> For the complete documentation index, see [llms.txt](https://sarpers-organization.gitbook.io/ctftricks/llms.txt). Markdown versions of documentation pages are available by appending `.md` to page URLs; this page is available as [Markdown](https://sarpers-organization.gitbook.io/ctftricks/_chapter-intro-16/.net/code-analysis/trick-0434.md).

# Analyze .NET Executable for Secrets

***

Load the .NET executable file into a decompiler/debugger like [dnSpy](https://github.com/dnSpy/dnSpy) or ILSpy. Visual Studio also includes built-in decompilation capabilities. Once the assembly is loaded, you can navigate through its structure (namespaces, classes, methods, etc.) using the Assembly Explorer pane, typically located on the left. The decompiled code will be displayed in the Code Viewer pane.

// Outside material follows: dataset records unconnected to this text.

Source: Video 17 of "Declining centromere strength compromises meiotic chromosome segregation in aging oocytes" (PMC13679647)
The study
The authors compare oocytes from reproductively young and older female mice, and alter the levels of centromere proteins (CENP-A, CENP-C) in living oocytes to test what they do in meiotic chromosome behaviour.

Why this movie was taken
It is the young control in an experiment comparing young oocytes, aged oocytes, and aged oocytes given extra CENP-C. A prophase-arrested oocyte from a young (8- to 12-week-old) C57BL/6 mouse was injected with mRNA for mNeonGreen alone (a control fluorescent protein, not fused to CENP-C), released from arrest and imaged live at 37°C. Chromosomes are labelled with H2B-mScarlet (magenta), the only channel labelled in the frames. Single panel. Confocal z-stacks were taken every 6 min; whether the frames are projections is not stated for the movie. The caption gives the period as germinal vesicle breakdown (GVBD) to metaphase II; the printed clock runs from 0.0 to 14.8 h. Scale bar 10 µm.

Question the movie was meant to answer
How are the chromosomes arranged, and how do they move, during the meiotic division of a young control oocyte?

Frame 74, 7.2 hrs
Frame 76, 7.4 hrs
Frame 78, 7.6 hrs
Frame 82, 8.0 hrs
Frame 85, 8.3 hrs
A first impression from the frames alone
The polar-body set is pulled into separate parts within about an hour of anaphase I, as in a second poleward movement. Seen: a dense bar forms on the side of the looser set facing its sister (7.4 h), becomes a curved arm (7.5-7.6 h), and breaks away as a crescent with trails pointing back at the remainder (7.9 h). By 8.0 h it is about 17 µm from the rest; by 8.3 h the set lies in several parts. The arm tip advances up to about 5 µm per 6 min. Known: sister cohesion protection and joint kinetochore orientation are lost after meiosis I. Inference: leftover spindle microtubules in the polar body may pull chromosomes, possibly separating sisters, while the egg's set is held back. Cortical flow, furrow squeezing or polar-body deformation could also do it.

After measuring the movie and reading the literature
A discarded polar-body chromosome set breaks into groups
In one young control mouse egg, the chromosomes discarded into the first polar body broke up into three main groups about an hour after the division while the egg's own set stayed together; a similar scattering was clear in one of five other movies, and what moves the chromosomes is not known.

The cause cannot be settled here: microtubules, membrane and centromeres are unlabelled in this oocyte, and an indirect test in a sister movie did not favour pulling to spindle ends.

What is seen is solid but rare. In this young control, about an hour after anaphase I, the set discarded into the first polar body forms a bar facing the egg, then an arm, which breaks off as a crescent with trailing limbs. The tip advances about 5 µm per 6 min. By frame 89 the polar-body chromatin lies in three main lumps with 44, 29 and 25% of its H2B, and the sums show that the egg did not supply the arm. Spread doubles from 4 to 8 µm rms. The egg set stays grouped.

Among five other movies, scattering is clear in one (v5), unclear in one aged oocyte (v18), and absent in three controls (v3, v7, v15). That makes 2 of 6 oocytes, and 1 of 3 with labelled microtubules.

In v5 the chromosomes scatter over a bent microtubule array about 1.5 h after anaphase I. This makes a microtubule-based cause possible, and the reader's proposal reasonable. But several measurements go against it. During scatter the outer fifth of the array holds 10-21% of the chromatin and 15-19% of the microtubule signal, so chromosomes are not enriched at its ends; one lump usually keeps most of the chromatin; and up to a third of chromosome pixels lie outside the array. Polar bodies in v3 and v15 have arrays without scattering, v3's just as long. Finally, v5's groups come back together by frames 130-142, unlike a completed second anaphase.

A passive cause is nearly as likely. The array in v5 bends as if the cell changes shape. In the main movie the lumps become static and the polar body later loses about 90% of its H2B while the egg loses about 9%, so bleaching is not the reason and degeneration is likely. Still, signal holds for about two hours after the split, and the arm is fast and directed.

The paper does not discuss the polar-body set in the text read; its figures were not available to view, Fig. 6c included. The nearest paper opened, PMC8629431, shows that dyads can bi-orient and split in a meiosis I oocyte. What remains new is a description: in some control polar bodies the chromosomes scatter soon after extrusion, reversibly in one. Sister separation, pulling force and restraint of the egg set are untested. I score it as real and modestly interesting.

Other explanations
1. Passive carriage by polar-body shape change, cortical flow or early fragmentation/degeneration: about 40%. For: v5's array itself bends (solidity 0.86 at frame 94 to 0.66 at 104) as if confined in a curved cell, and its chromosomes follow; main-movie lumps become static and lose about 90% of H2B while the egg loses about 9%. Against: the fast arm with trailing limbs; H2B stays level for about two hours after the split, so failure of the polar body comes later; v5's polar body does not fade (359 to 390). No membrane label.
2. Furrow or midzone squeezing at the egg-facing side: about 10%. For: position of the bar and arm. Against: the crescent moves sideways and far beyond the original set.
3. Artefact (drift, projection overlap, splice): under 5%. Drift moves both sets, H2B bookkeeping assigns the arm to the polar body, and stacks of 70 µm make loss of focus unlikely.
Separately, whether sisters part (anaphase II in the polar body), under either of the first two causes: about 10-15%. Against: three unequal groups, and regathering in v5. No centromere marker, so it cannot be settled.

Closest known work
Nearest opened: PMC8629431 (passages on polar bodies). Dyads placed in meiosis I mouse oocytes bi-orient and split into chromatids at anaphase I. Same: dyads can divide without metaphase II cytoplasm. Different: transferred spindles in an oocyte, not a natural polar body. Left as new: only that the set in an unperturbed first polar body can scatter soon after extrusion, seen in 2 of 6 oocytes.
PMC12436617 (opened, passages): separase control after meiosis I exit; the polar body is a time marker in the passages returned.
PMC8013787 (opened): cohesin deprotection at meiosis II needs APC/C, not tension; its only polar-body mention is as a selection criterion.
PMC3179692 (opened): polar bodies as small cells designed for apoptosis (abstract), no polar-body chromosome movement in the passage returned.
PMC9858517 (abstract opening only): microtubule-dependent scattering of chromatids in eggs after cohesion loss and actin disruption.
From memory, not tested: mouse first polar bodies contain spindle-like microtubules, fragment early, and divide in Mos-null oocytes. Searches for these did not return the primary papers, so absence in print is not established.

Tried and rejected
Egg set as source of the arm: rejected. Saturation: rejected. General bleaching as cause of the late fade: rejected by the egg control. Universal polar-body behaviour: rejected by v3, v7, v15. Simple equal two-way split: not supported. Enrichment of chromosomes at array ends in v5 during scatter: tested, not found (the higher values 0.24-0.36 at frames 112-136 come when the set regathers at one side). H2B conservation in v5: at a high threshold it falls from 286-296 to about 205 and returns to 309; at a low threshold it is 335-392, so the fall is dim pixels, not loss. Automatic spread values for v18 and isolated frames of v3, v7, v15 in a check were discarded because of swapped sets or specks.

Navigate through the decompiled source code (namespaces, classes, methods) to examine variables, functions, and look for hardcoded data such as encryption keys, passwords, or critical logic parameters. During reverse engineering, identifying hardcoded values like API keys, passwords, or configuration strings is a common task. These values are often visible directly in the decompiled code. For example, you might encounter something like:

```csharp
string password = "HardcodedPassword123";
```

To assist in finding specific data or code, dnSpy provides a powerful search functionality (often accessible via Ctrl+Shift+F). You can search for strings, types, methods, and more. This is particularly useful for finding specific pieces of code or data, such as hardcoded passwords or API keys.

Since .NET bytecode (IL) retains significant structure, it can be decompiled back into highly readable C# or VB.NET code, making analysis straightforward. .NET code is compiled to Common Intermediate Language (CIL) which is a high-level bytecode that retains much of the original source code's structure and semantics. This makes it relatively easy for decompilers to reconstruct readable source code (like C# or VB.NET) from the CIL.